An expository paragraph presents facts, gives directions, defines terms, and so on. It should clearly inform readers about a specific subject. An expository essay is one whose chief aim is to present information or to explain something. To expound is to set forth in detail, so a reader will learn some facts about a given subject. In exposition, as in other rhetorical modes, details must be selected and ordered according to the writer's sense of their importance and interest. Although the expository writer isn't primarily taking a stand on an issue, they can't—and shouldn't try to—keep their opinions completely hidden. To expound is to set forth in detail, so that a reader will learn some facts about a given subject. However, no essay is merely a set of facts. Behind all the details lies an attitude, a point of view. There is no interesting way of expounding certain subjects without at least implying a position.

== Argumentation ==

An argument is a claim made to support or encourage an audience towards believing in a certain idea. In ordinary life, it also refers to a discussion between people representing two (or more) disagreeing sides of an issue. It is often conducted orally, and a formal oral argument between two sides is a debate.

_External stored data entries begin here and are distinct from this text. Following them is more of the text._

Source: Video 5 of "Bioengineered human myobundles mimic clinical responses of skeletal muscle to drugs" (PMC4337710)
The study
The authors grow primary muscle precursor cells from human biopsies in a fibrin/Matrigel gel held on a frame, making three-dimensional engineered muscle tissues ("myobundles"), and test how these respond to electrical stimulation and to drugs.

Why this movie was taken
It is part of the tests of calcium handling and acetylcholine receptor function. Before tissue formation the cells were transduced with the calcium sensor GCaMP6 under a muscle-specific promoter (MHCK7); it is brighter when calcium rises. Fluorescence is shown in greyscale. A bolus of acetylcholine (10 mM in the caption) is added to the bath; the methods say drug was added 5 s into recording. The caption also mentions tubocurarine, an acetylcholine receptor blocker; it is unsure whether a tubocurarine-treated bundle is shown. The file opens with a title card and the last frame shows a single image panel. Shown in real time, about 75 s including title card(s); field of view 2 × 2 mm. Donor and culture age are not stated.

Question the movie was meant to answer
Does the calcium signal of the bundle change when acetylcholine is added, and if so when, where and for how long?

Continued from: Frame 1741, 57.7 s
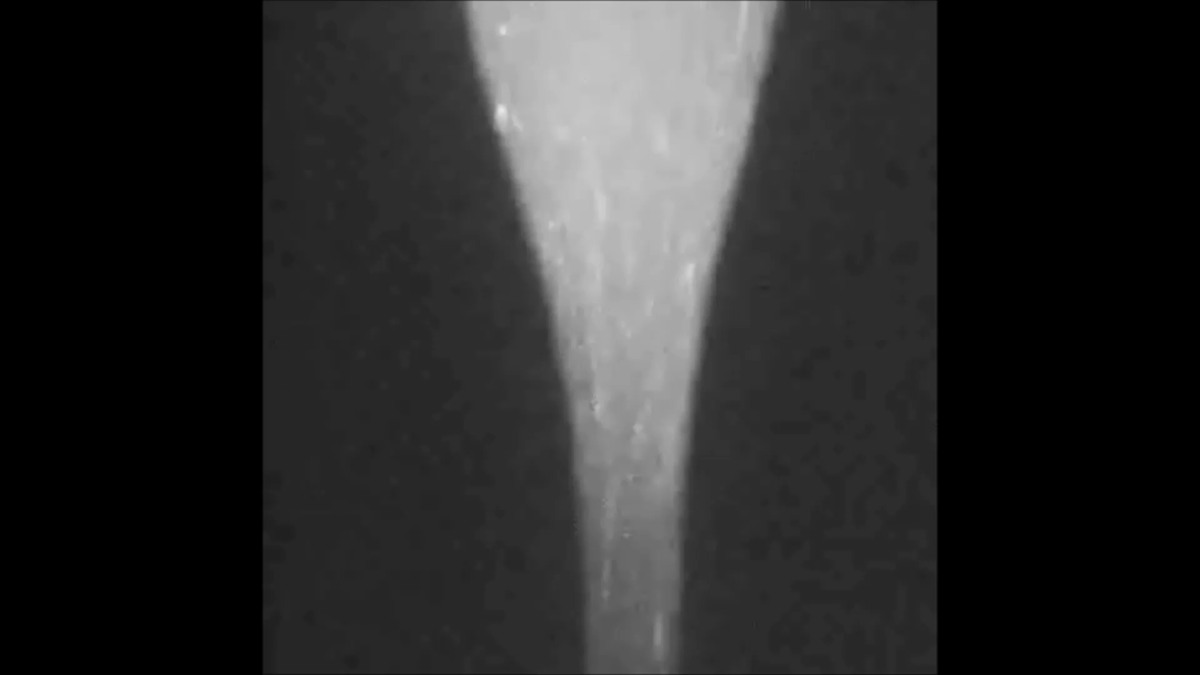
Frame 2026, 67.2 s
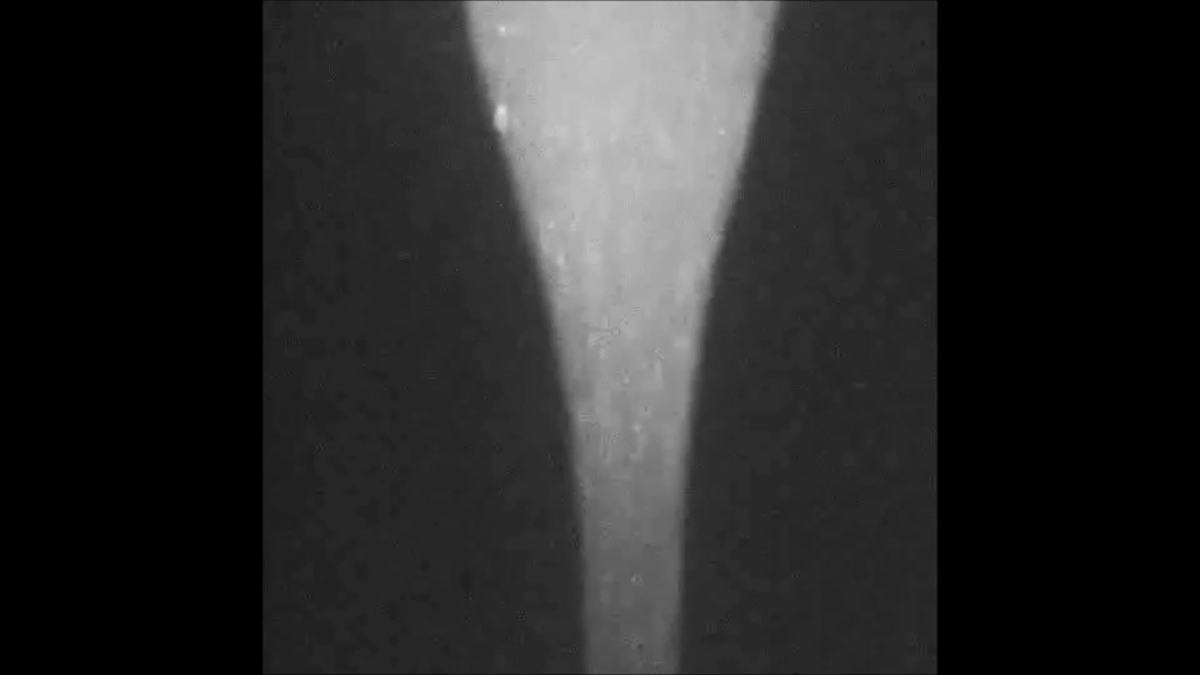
Tubocurarine's block holds, and the small rise that escaped it dies away: about 16 to 18 s after acetylcholine was added, this muscle shows no delayed bundle-wide calcium rise. At a similar delay the untreated bundle still clipped through its core. GCaMP6 in the narrow part, still 15 to 20% above rest at the start of this interval, slides to within a few per cent of its pre-drug level by 65 to 67 s, and the broad tissue settles likewise. The individual responders fade with it: the remnants of the long line in the narrow part and the short streak beside it weaken from about 60 s and are nearly gone by 65 s, and a streak on the tapering flank dims over the same period.

A competitive blocker could have been displaced progressively as agonist penetrated, recruiting more cells, but none visibly join. A fade over seconds is slower than the clearance seen after electrical stimulation of this study's bundles, so it suggests a waning drive, probably from receptors desensitising as they escape the blocker. The flank spot stays bright, as expected of a sensor-rich or damaged cell. Whether this bundle could respond fully without the blocker remains untested here.

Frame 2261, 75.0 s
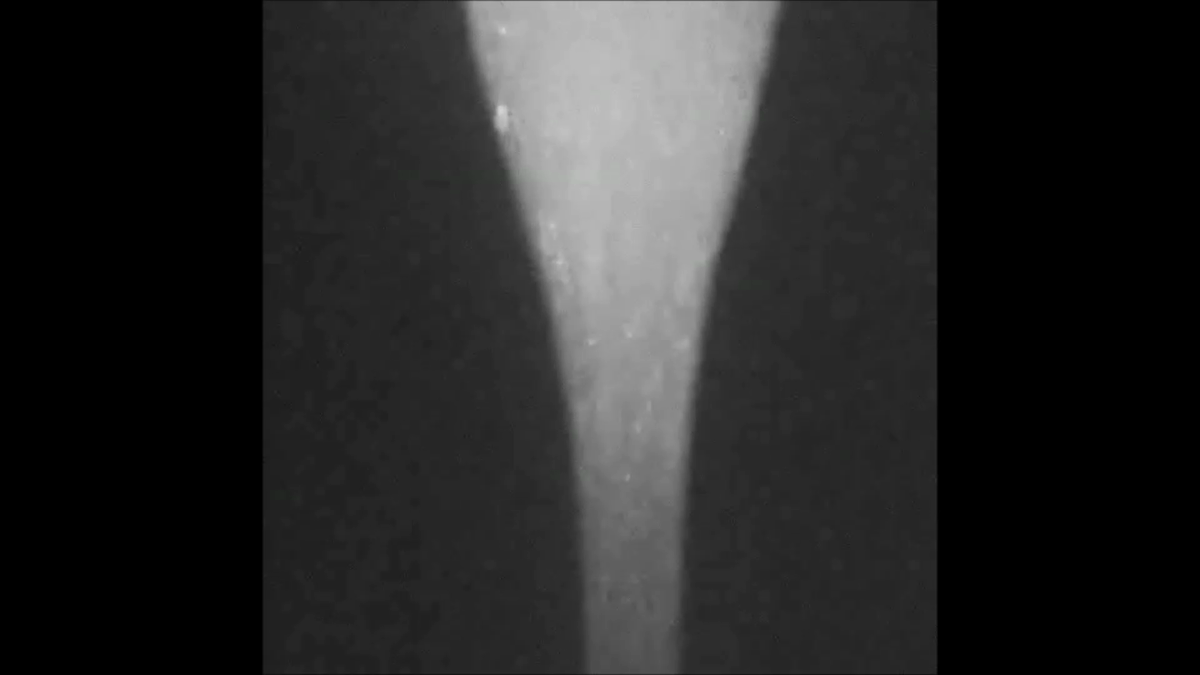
The tubocurarine-treated muscle stays quiet to the end, about 24 to 25 s after acetylcholine was added, with neither a late bundle-wide calcium rise nor new responding myotubes. GCaMP6 holds its level along the tissue and the outline stays in place. Small specks in the tapering region and neck sharpen and blur without lasting change, more like compression than firing. The flank spot remains bright, still fitting a sensor-rich or damaged cell.

At this delay the untreated bundle was still well above rest, so the blocker probably prevented the response rather than postponing it. Receptors that acetylcholine did reach may since have desensitised, making late escape less likely even if the agonist slowly displaced tubocurarine.

Together, the two bundles suggest that acetylcholine raises calcium for tens of seconds, mainly through nicotinic receptors. They cannot separate store release from entry, and with one bundle per condition and no positive control after the block, differing tissue responsiveness remains possible.

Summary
Engineered human myotubes lack a nerve, so bath acetylcholine acts directly on their receptors. Opened nicotinic channels depolarise the membrane, which should release stored calcium and may also let calcium in; GCaMP6 reports only the resulting rise.

After the title card, the first muscle rests with steady calcium from 4.8 to 7.6 s. Acetylcholine is marked as added at about 7.6 s, and the first myotube-like line and the narrow end light up about half a second later. The rise passes toward the wide end and fills the visible bundle by about 12 to 13 s. It stays high, then falls from the margins at about 17 s and clearly from 23 s, but remains above rest at the cut near 47.8 s. While calcium is high the bundle bows sideways by about 25 to 40 µm, then largely returns, which suggests tension rising and relaxing.

The second muscle, treated with tubocurarine, receives acetylcholine at about 49.7 s. It shows only a small rise, about 30 to 35% in its narrow part and 5 to 10% in its broad part, with a few brighter myotubes. This peaks near 53.5 s and is almost gone by 65 to 67 s. Its outline stays in place. Force is not measured in either.

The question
Yes: acetylcholine raises calcium. The movie answers onset and location clearly for this bundle, but duration only partly. Compared with the steady baseline (4.8 to 7.6 s), the first myotubes rise by 8.2 to 8.3 s, long stripes by 9.0 s and nearly the whole visible muscle by 13.1 s. At 47.7 s the signal is still about 1.4 to 1.8 times rest, so the response lasts at least 39 s; its end is not shown, and clipping hides the peak and early decline. The tubocurarine bundle (49.7 to 75.0 s) shows a weak rise that lasts roughly 15 s, supporting a need for nicotinic receptors. With one bundle per condition and no vehicle or post-block control, that remains suggestive, and store release is not separated from entry.

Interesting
1. The rise starts at the narrow end and reaches the wide end half a second or so later, at very roughly 3 mm/s. This is too slow for action potentials, so drug delivery or excitability probably varies along the tissue. The middle saturates first and unclips last largely because it was brightest at rest. The order is clear, the cause uncertain. Unclipped imaging with a dye in the bolus, or electrical stimulation, could test it.

2. Calcium falls over tens of seconds, although bundles in the study's electrical stimulation movie lose most of their signal within about a second once stimulation stops. Poor clearance is therefore unlikely. Desensitisation alone also looks too fast, since millimolar acetylcholine desensitised about 93% of receptor current within 3 s in a human muscle cell line (PMC6767687). A residual receptor current, maintained depolarisation or repeated firing could sustain it. Voltage imaging with tetrodotoxin, early agonist washout and force recording would distinguish these.

3. Some response survives tubocurarine: a faint rise strongest where the tissue is narrow, and a line more than half a millimetre long. Many receptors, incomplete block, easier drug access or mechanical disturbance could explain it; I am confident of the events, not the cause. A tubocurarine dose series, vehicle-only additions and α-bungarotoxin receptor labelling could test this.

The purpose of argumentation (also called persuasive writing) is to prove the validity of an idea, or point of view, by presenting sound reasoning, discussion, and argument to thoroughly convince the reader. Persuasive writing/persuasion is a type of argumentation with the additional aim to urge the reader to take some form of action.

Examples include:
- Advertising copy
- Critical reviews
- Critiques
- Editorials
- Job application letter
- Job evaluation
- Letter of recommendation
- Letters to the editor
- Résumés

When an essay writer's position is not implied but openly and centrally maintained, the essay is argumentative. An argument is simply a reasoned attempt to have one's opinions accepted. The ideal is to present supporting evidence which points so plainly to the correctness of one's stand that one can afford to be civil and even generous toward those who believe otherwise.

Another form of persuasive rhetoric is the use of humor or satire in order to make a point about some aspect of life or society. Perhaps the most famous example is Jonathan Swift's "A Modest Proposal".